New Melones Dam - Controversy

Controversy

"The New Melones Dam was one of the last of its kind. Although proclamations that dam building no longer occurs in the United States are not completely true, it is true that no structure as large or as significant has since been built on an American river. And since this date, virtually no structural modification to a river in this country has gone unopposed."
—from Dam Politics: Restoring America's Rivers, by William R. Lowry

New Melones Dam was not without its controversies, and was fiercely opposed by groups such as the Sierra Club and individuals – especially river runners – who saw the Stanislaus River canyon as having greater value than a reservoir. Another cause of concern was the unique ecology of the canyon, which included endemic species such as Banksula melones, the Melones cave harvestman. The controversy raged in courts for years, culminating on May 20, 1979, as New Melones Lake was already rising. On that day, Friends of the River founder Mark Dubois hiked into the reservoir site and chained himself to a boulder, forcing the USACE to either stop filling the lake or to drown him.
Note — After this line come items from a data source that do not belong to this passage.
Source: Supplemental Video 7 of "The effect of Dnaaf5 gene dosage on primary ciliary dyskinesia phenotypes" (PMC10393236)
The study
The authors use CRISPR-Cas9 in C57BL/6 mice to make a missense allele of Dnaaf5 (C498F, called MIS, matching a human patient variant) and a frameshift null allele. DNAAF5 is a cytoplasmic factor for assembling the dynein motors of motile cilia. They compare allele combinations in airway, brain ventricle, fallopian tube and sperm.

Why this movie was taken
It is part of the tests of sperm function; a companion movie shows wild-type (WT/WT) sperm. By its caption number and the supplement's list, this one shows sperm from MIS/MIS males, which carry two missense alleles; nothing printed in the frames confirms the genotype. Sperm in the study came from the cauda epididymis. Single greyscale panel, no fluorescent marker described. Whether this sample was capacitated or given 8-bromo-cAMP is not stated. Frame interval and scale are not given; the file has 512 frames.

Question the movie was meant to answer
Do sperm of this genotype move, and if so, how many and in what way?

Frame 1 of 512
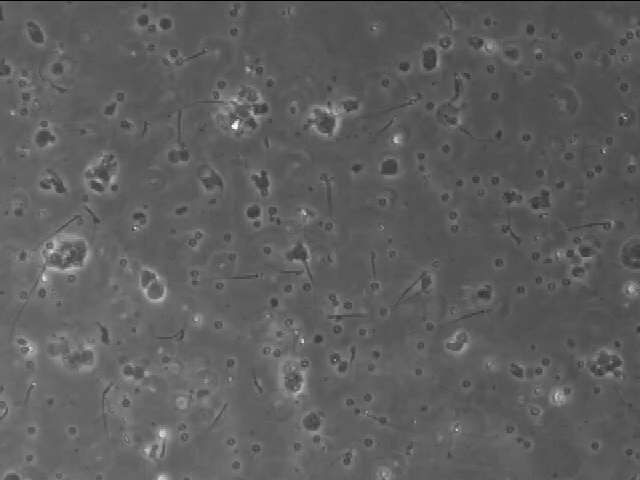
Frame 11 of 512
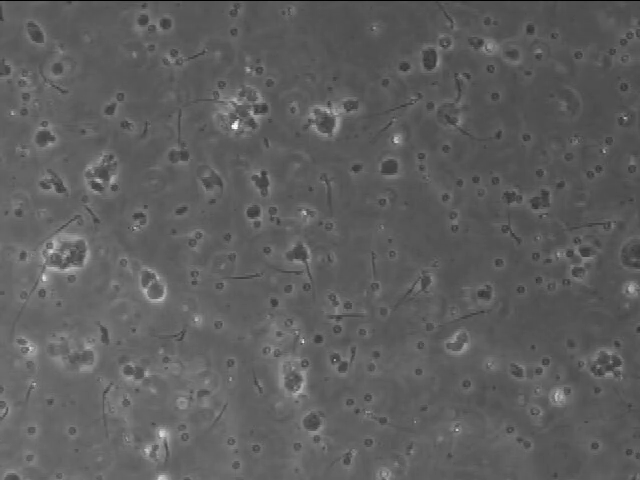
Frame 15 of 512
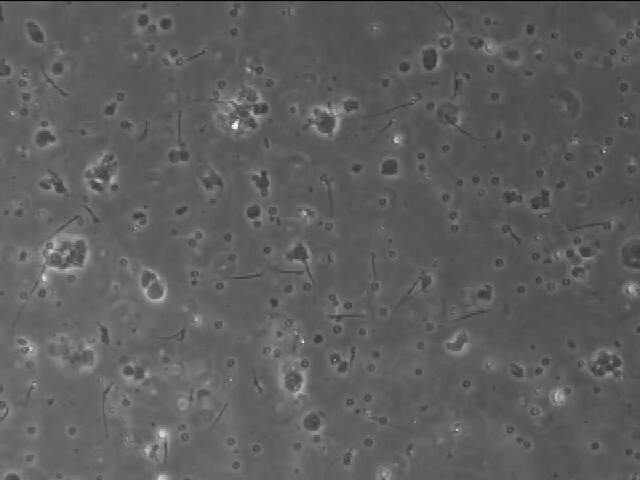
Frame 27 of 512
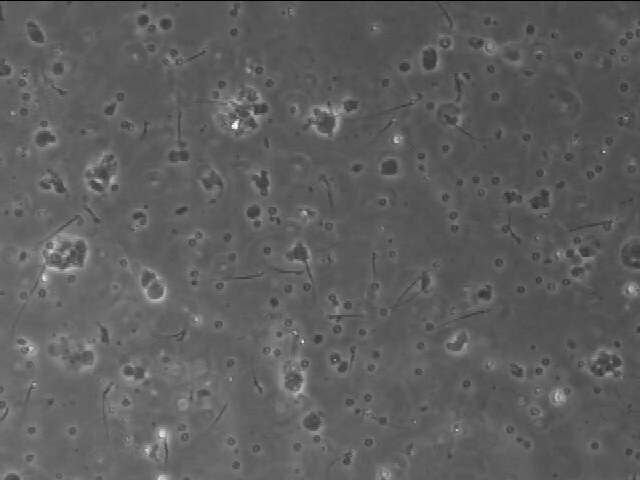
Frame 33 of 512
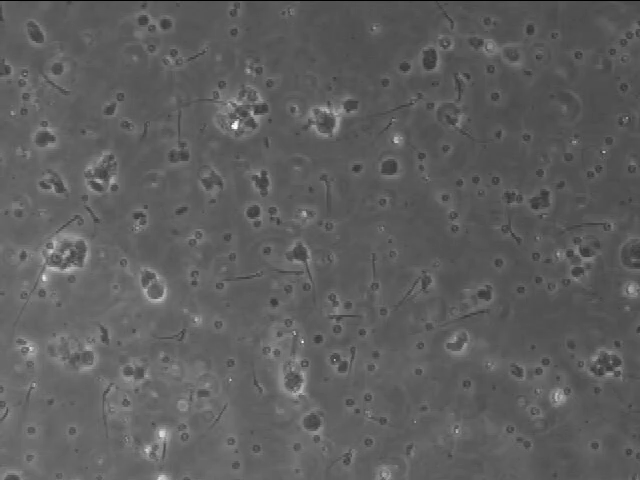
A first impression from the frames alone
Two weak beaters seem to bend to one side only, from straight to one curve and back. In every sampled frame where these two flagella are bent, the curve opens toward the same side; between bends they are nearly straight, and I see no clear opposite bend. The earlier notes treated the weak strokes as small versions of a normal alternating beat. Established: a normal beat alternates dynein activity between opposite sides of the axoneme. Inference: here perhaps only one side reaches the threshold for sliding, and elastic recoil supplies the return. That would be a defect in bend symmetry as well as amplitude, and could arise if scarce arms are unevenly loaded or if one bend direction needs more motors. In the hook-headed cell the bend appears to open toward the hook, but head detail is marginal.

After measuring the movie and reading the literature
Weak mutant sperm tails mostly keep one curve
In one movie of Dnaaf5-mutant mouse sperm, two weakly moving tails do curve to one side only, but four tails that barely flex do the same, so a fixed resting curve explains the bias at least as well as a beat driven from one side.

Tests that would decide the mechanism cannot be run on this movie: ATP depletion, and electron microscopy by doublet number. So the cause is inferred.

Do two weak MIS/MIS sperm bend to one side only, as they might if scarce dyneins reached threshold on one side of the axoneme?

One-sidedness holds for 2 of 2 named tails. The central tail has no frame bowed the other way by more than 0.3 px, and the hook cell has 2 of 512 (3 and 22 with other tracers). Rows resolve only about 2 px, so small reverse bends could be missed.

The stroke described, straight to bent and back, holds for 1 of 2. The central tail becomes slowly more bowed and tilts, 1.0 to 2.0 px over the movie, with only small relaxations. The hook cell does bend and straighten, mainly in the first half.

The most useful control lies in the same field. Four of four barely flexing tails keep one sign of curvature throughout. One sign is therefore what a curved resting tail shows with or without motor strokes. A tethered wild-type tail bends strongly both ways, which shows that reversal is visible in this kind of movie, but it is one cell.

Some results go against a simple reading. Other wobbling mutant tails differ: one bends both ways (328: 170 frames against 134), two mostly one way, and the far-right tail changes sign as it tilts. So one-sidedness is not a rule for weak mutant tails, and neither is a dominant fixed curve. The ends of the central tail also jitter more than typical particles, so it is not perfectly passive or it is loosely held.

I favour a curved resting shape with slow roll or creep, and weak oscillation in the hook cell (65%). It fits the strongly reduced arms in Fig. 4 and the axoneme defects in Supplemental Fig. 6. One-sided motor action remains possible for the hook cell alone (7%).

The paper calls these sperm immotile, plots 1.35% motile, and in what I read says nothing on bend direction. The nearest opened work, PMC8159377, already describes curved mean shapes in tethered mouse sperm, and PMC4354980 shows that tails look linear edge-on. What is left is a small, expected instance in nearly motionless Dnaaf5-mutant tails, from one movie.

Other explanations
1. One-sided dynein stroke with elastic recoil, 7%. For: hook cell goes bent to near straight and rarely crosses zero (2-22 of 512 frames). Against: central tail does not cycle; still tails have the same bias; another wobbling mutant tail (328) bends both ways. Not tested by doublet.
2. Roll of a planar curved tail bringing its curve into view: about 35% as the cause of the central creep, compatible with the main explanation. For: monotonic change with tilt; a sign change in the far-right tail as it tilts. Against: roll not measured.
3. Flow, settling or loosening attachment as a contributor, about 30%. For: tails wobble at one end while the other is nearly fixed (328, 309, 410). Against: median net particle drift only 0.1 px.
4. Compression and row doubling as the source of hook-cell motion, 10%. For: 2 px row steps. Against: motion is sustained and uncorrelated with the common jitter (-0.04). The ~15-frame period of the central cell is shared with debris and is half the 30-frame key-frame spacing, so it may be codec.
Rivals 2-4 can coexist.

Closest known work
Nearest: PMC8159377 (opened in part). Tethered mouse sperm, WT and KO: time-averaged tail is curved (anti-hook in midpiece, pro-hook in principal piece); asymmetry called well known. Same: one-sided mean shape. Differs: beating cells at high resolution, no dynein-assembly defect. Left as new: only the same kind of offset seen in nearly motionless Dnaaf5 MIS/MIS tails.
PMC7909641 (opened in part): human dynein-preassembly mutants, immotile sperm flagella, arms lost. Bend direction not described in the passages read; no DNAAF5 sperm in the cohort.
PMC4354980 (opened in part): mouse waveform asymmetry; tail looks linear when its beat plane turns edge-on.
Not opened, search openings only: PMC5680276 (mean curvature v second harmonic in human sperm), PMC4168999 and PMC4518894 (HEATR2 and arm assembly), PMC6249098 and PMC10023559 (one-sided dynein activity, asymmetric axoneme).

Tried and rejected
First tracer gave opposite curvature in 49 central frames and 67 against 181 hook frames; both traces jumped to other objects or lost the tail. A path tracer gave the opposite sign for the hook cell because the trace ran into the head; it also failed on the top cell and on late far-right frames. A follower was noisy on the tails at (105,400), (470,318) and (215,102), the last with mixed signs (347 and 104 frames); tail 470 was retraced cleanly in a check, the other two dropped. Top cell: mostly one sign with a reversal near frames 105-118 and 12 of 140 frames negative; lower end unreliable, not counted. In my first draft I said central flicker largely follows field jitter; amplitudes in a check do not support that, so I withdrew it. No Hz values: frame interval unknown.

Dubois's actions won a temporary reprieve for the river above Parrott's Ferry Bridge, as the California State Water Resources Control Board set the limit for lake level at 844 ft (257 m) above sea level, corresponding to a storage capacity of 438,000 acre·ft (540,000 dam³). However, in 1982 a record snowmelt combined with heavy rains caused the Stanislaus River to flow into the reservoir at a rate much higher than it could be released from the dam. The water level passed the state limit on January 15 and by early 1983, the water had risen so high that it crested the dam's emergency spillway. In March 1983, the state lifted its original restriction on New Melones lake level. Nevertheless, the controversy over the dam greatly strengthened the environmental movement in California, and very few new large dams have been built in the state since New Melones.